I think where we're at at the moment is what we believed is not core for us going forward has been identified and that has been dealt with. What we're now focused on is efficiency, growth and innovation. And so as we work through all of that and we work through all of those plans, we'll see how that all works through the various parts of the business. But there's no planned further divestments at this point from the current portfolio. But we have to keep moving forward and we have to keep on making progress. And so we'll keep looking at that and we'll keep reviewing that. But at the moment, I think there's real opportunity with what we've got left to do a lot more with. And I think if we do what we're meant to do and if we are disciplined and we execute that well, we will see a significant improvement in the performance of the business.
And then probably last one, I promise. If you think about divesting stuff, yeah, and you did that, does it come a point where shrinking to glory is as well done and the question becomes from your clients of scale and size? Are you big enough? Are you subcritical in some areas? Or do you think you have the right size? to serve your blue chip customer base globally?

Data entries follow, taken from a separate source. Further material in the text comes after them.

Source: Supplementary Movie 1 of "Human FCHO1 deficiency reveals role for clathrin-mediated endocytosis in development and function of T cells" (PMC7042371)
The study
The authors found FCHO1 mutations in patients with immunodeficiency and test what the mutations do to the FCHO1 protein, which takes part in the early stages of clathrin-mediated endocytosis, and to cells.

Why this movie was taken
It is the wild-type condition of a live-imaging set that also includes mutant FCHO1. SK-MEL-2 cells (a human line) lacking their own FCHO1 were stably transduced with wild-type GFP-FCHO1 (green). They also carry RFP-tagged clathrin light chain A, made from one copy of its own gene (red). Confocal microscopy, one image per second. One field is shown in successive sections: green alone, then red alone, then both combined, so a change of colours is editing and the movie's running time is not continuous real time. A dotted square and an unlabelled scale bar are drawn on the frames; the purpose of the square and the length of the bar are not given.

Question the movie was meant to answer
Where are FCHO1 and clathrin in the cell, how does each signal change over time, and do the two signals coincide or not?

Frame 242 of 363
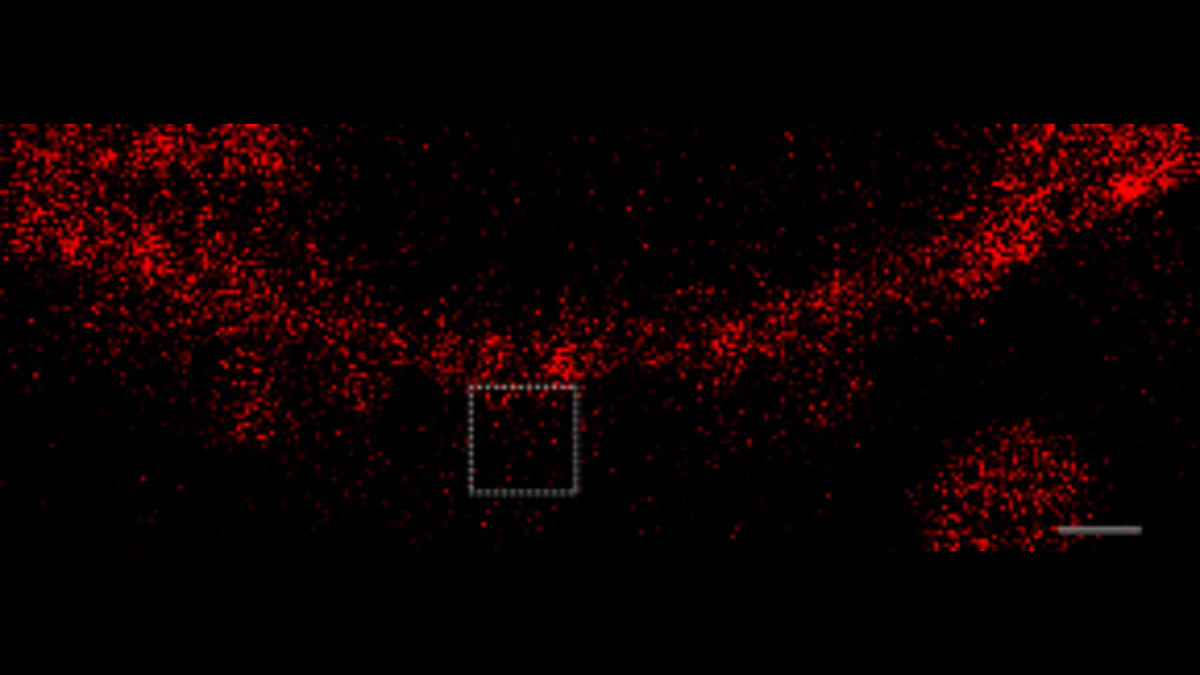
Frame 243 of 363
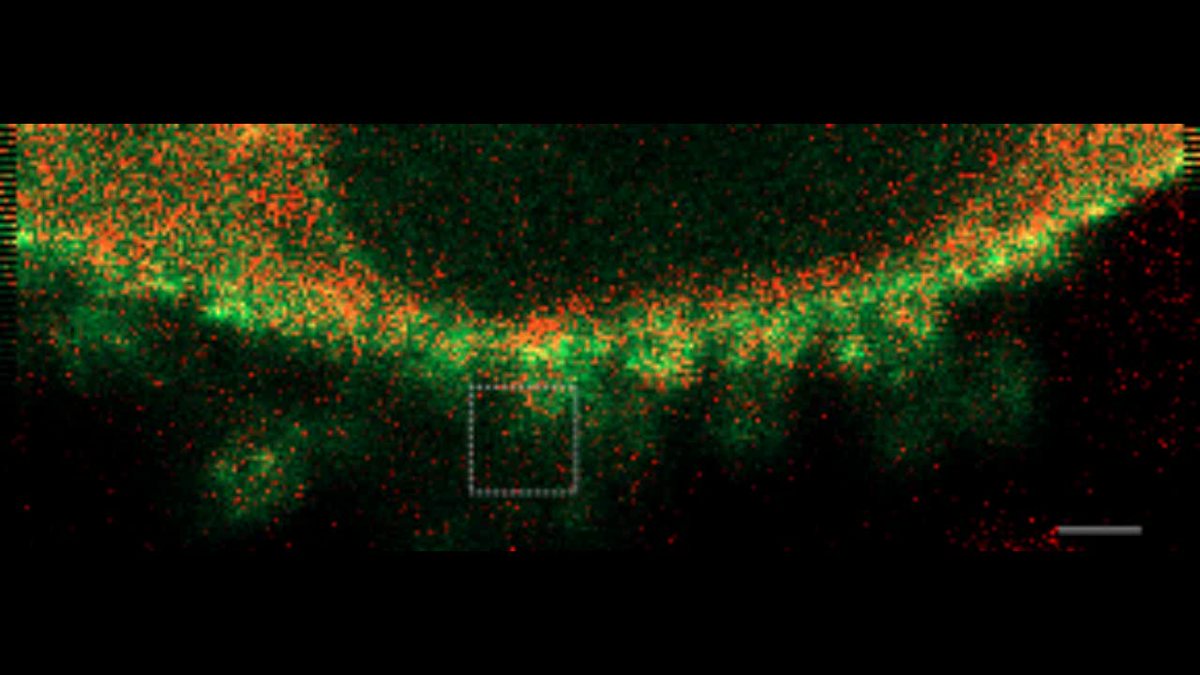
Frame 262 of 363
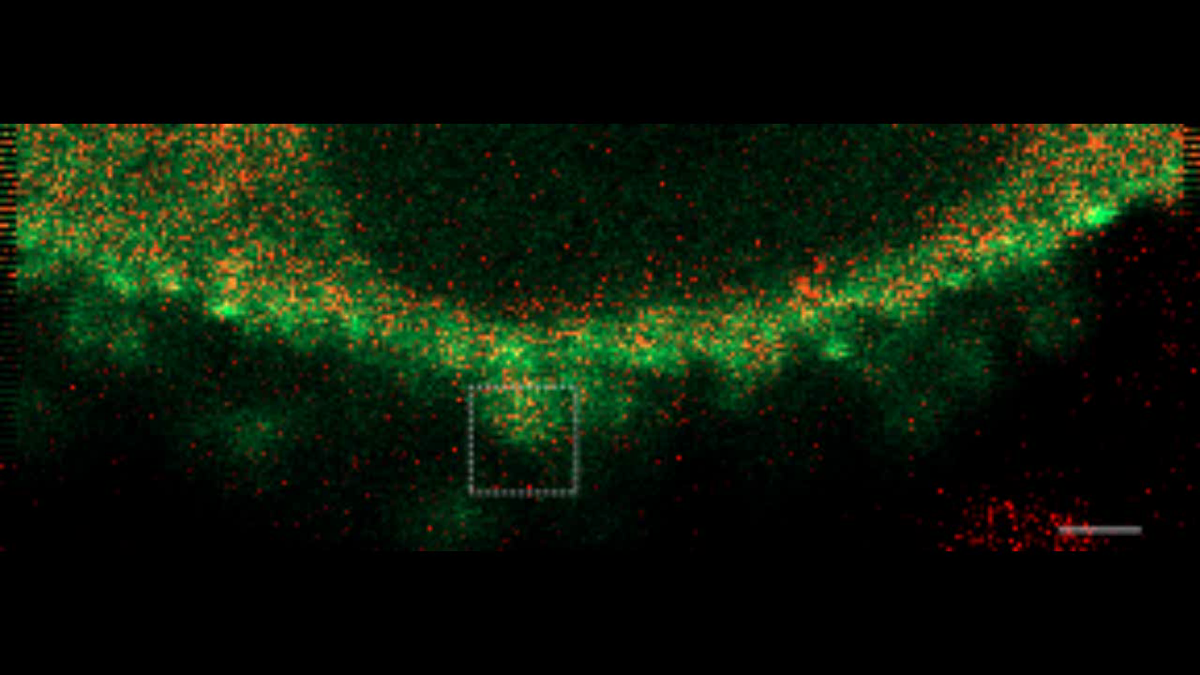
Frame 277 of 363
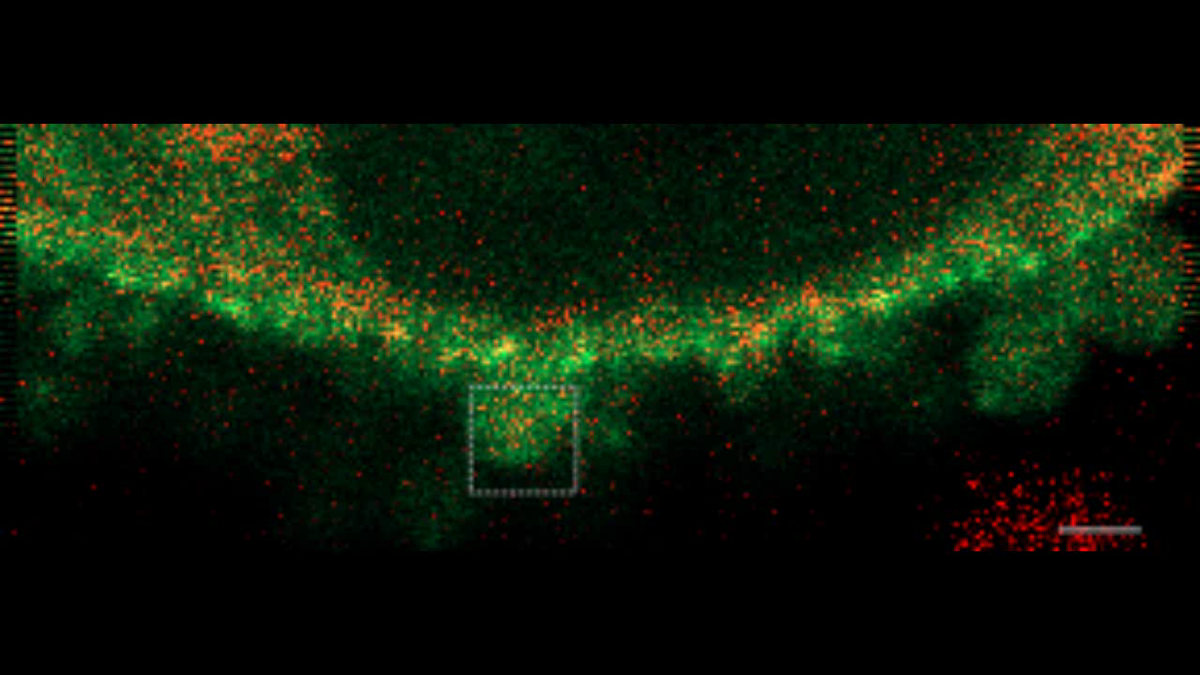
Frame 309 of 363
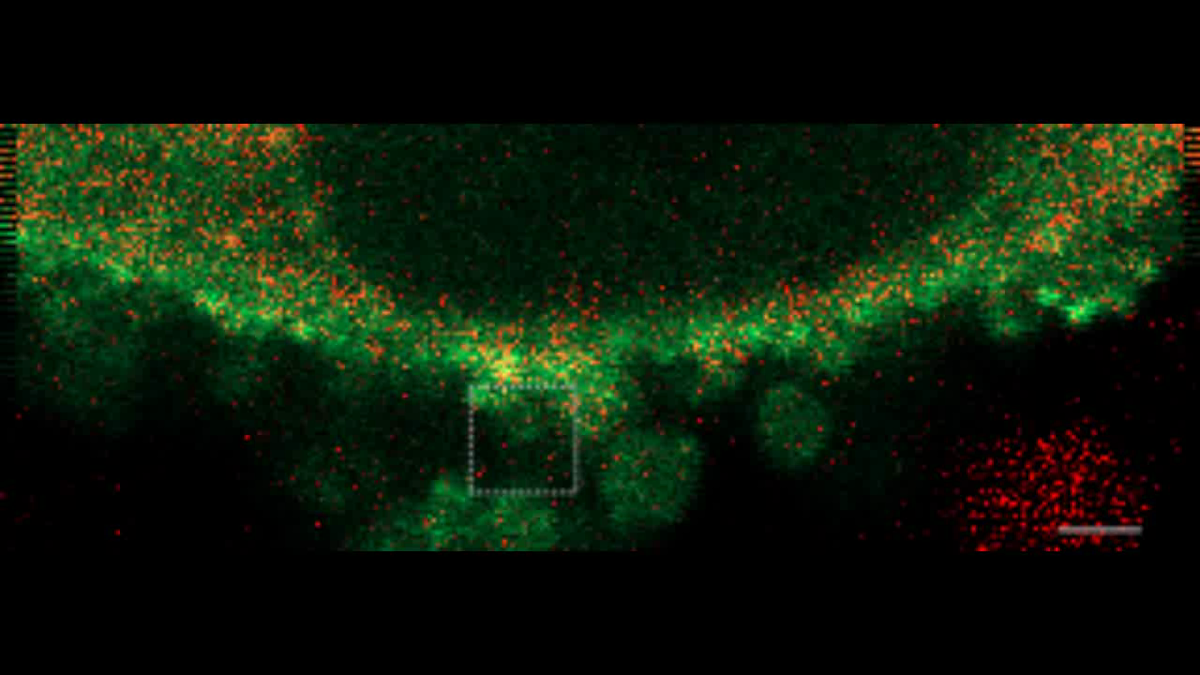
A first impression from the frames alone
A bright FCHO1 cluster sits at a bleb site before eruption and disperses as the bleb opens. FCHO1 concentrates into the brightest spot on this edge by frames 21-28. A bleb then opens beside it by frame 32, and the cluster weakens and is nearly gone by frame 48. FCHO1 later returns as edge clusters when the same bleb shrinks (frames 63-73). Cluster loss on expansion and gain on retraction would fit FCHO1 assemblies that hold slack or gently curved membrane and come apart when membrane is stretched or unfolded. In other cells high tension opposes coat formation. A causal link is a guess, and one eruption could be coincidence.

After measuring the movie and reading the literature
FCHO1 patch fades as one bleb erupts
At one of eight bulges that burst from the edge of one human cell, a bright patch of the endocytosis protein FCHO1 fell to ordinary brightness within seconds of the eruption, and FCHO1 returned on that bulge as it shrank; the other bulges did not show the same sequence.

The sequence was seen at 1 of 8 detected eruptions in one cell, and it did not repeat. No membrane dye, tension reading or z-section exists for this movie, so the mechanism is untested.

FCHO1 helps start clathrin-coated pits. The edge of this wild-type cell blebs: rounded bulges burst out in seconds, and some shrink within a minute. The first reader noticed a bright FCHO1 patch where a bulge was about to open, and its loss as the bulge grew.

That patch is real. It stands at about twice the cytoplasm and is the brightest or near-brightest margin spot from frame 15 to 31. The bleb appears directly beneath it at frames 29-30. The patch drops in a step best placed at frame 32 and is ordinary by frames 47-48. Cytoplasm brightness is steady and clathrin at the spot does not fall, though it is noisy. As this bleb shrinks, its rim over interior rises from 0.77 to 1.17 while the interior stays level.

Measurements against a general rule: FCHO1 before eruption was no higher than at random margin (p = 0.21; p = 0.56 without this event), and the average loss vanished without it. Across seven measurable eruptions FCHO1 changed by -0.73 here, by -0.06 to -0.22 in three and rose in three. Strong rim brightening appeared in 1 of 7 regions. The strongest eruptions came from FCHO1-rich margin, but those sites were about as bright at other times. The patch's 17-s duration is ordinary.

Measurements for a local link: its loss is the largest of 24 bright peaks followed for 20 s, though another without a detected eruption came close (0.67 vs 0.52), and only 0.2% of random windows lost as much. The event was chosen for being striking, so these overstate it.

I favour local disturbance of this patch by membrane detachment (about 45%), over coincidental turnover (27%) and changed membrane geometry or focus (24%). Supplementary Fig. 5 reports that wild-type FCHO1 closely follows a membrane stain, which keeps the geometry rival alive.

I found no mention of blebs in the source text, supplement or reviews, and the figures viewed do not show this bleb. The nearest paper opened shows FBP17 and Pstpip2 gathering at bleb bases on expansion and dispersing on retraction, with little FCHo2. What is left as new is the opposite order for FCHO1 in one bleb. Imaging FCHO1 with a membrane dye through many blebs would settle it.

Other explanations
1. Ordinary FCHO1/pit turnover that coincided, about 27%. For: 17 s lies within the 4-62 s range of other peaks (many cut off by the movie's end); a spot at x~503 lost 0.52 in 20 s with no detected eruption, and its 6-s fall (0.35) nearly matches this one (0.38). Against: largest loss of 24, starting at the eruption.
2. Geometry, focus or membrane amount, about 24%. Folded membrane would stack FCHO1 in the section, unfold in the bleb and fold again on retraction. For: rim brightening tracks shrinking area; the patch shifts about 8-10 px inward at frame 30; Supplementary Fig. 5 says wild-type GFP-FCHO1 almost perfectly correlates with the WGA membrane stain, and the movie has no membrane marker. Against: red does not fall, but clathrin is no membrane marker and is noisy.
3. FCHO1 patches mark or cause bleb sites, about 4%. The 4 strongest eruptions sat on brighter than random margin (1.94 vs 1.63, p = 0.0008; three without this event p = 0.007), but those sites were about as bright at other times (p = 0.16; 0.47 without this event), and the subset was chosen after the fact. Several equally bright patches had no detected eruption.

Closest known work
Nearest: PMC13213987 (opened, passages read). At HT1080 bleb bases FBP17 and Pstpip2 gather at onset of expansion and disperse during retraction; FCHo2 showed little or no enrichment. Same: curvature protein at a bleb base. Different: here FCHO1 is bright before onset, falls on expansion and returns on the rim in retraction. FCHO1 does not appear in the passages read. What is left as new: that order for FCHO1, in one bleb.
PMC8505629 (opened, passages read): stretch rapidly disassembles FBP17 and MTSS1L; FBP17 accumulates at bleb-based protrusions. Same general idea; different proteins, no single-bleb timing.
Abstracts only: PMC9054013, FCHO marks pit initiation sites, basis of the turnover rival; PMC9532848 and PMC7722716, tension alters or impedes clathrin coats; PMC8798043, FCHo2 self-assembly on membranes.

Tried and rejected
- FCHO1 patch as a predictor of bleb sites: rejected over 8 eruptions; apparent effect in the strongest 4 fails the time-shift test.
- Loss after eruption as a general rule: absent without this event; three of seven eruptions showed a rise (+0.18, +0.36, +0.44).
- Rim brightening on retraction as a general rule: strong in 1 of 7 regions, weak in a second.
- Splice, bleaching, saturation: no sign.
- Clathrin as a stand-in for membrane: too noisy.
- Mutant movies as controls: no comparable blebs.
- Eruption strength against prior FCHO1: rho 0.69, p = 0.06, n = 8, confounded by focus and window width.

For the markets that we serve, the niche areas, the engineering expertise, the manufacturing expertise, I think what we provide is something that a lot of other companies don't provide. What we need to do is find more of those customers. We've got a really good geographic footprint, so that's really helpful, and we can provide a service that, as I said, a lot of other companies cannot do. We need to do that better, and we need to do more of it. But the size and scale of the business at the moment, I think, is good. Right. Thank you very much, everyone. Thank you for attending.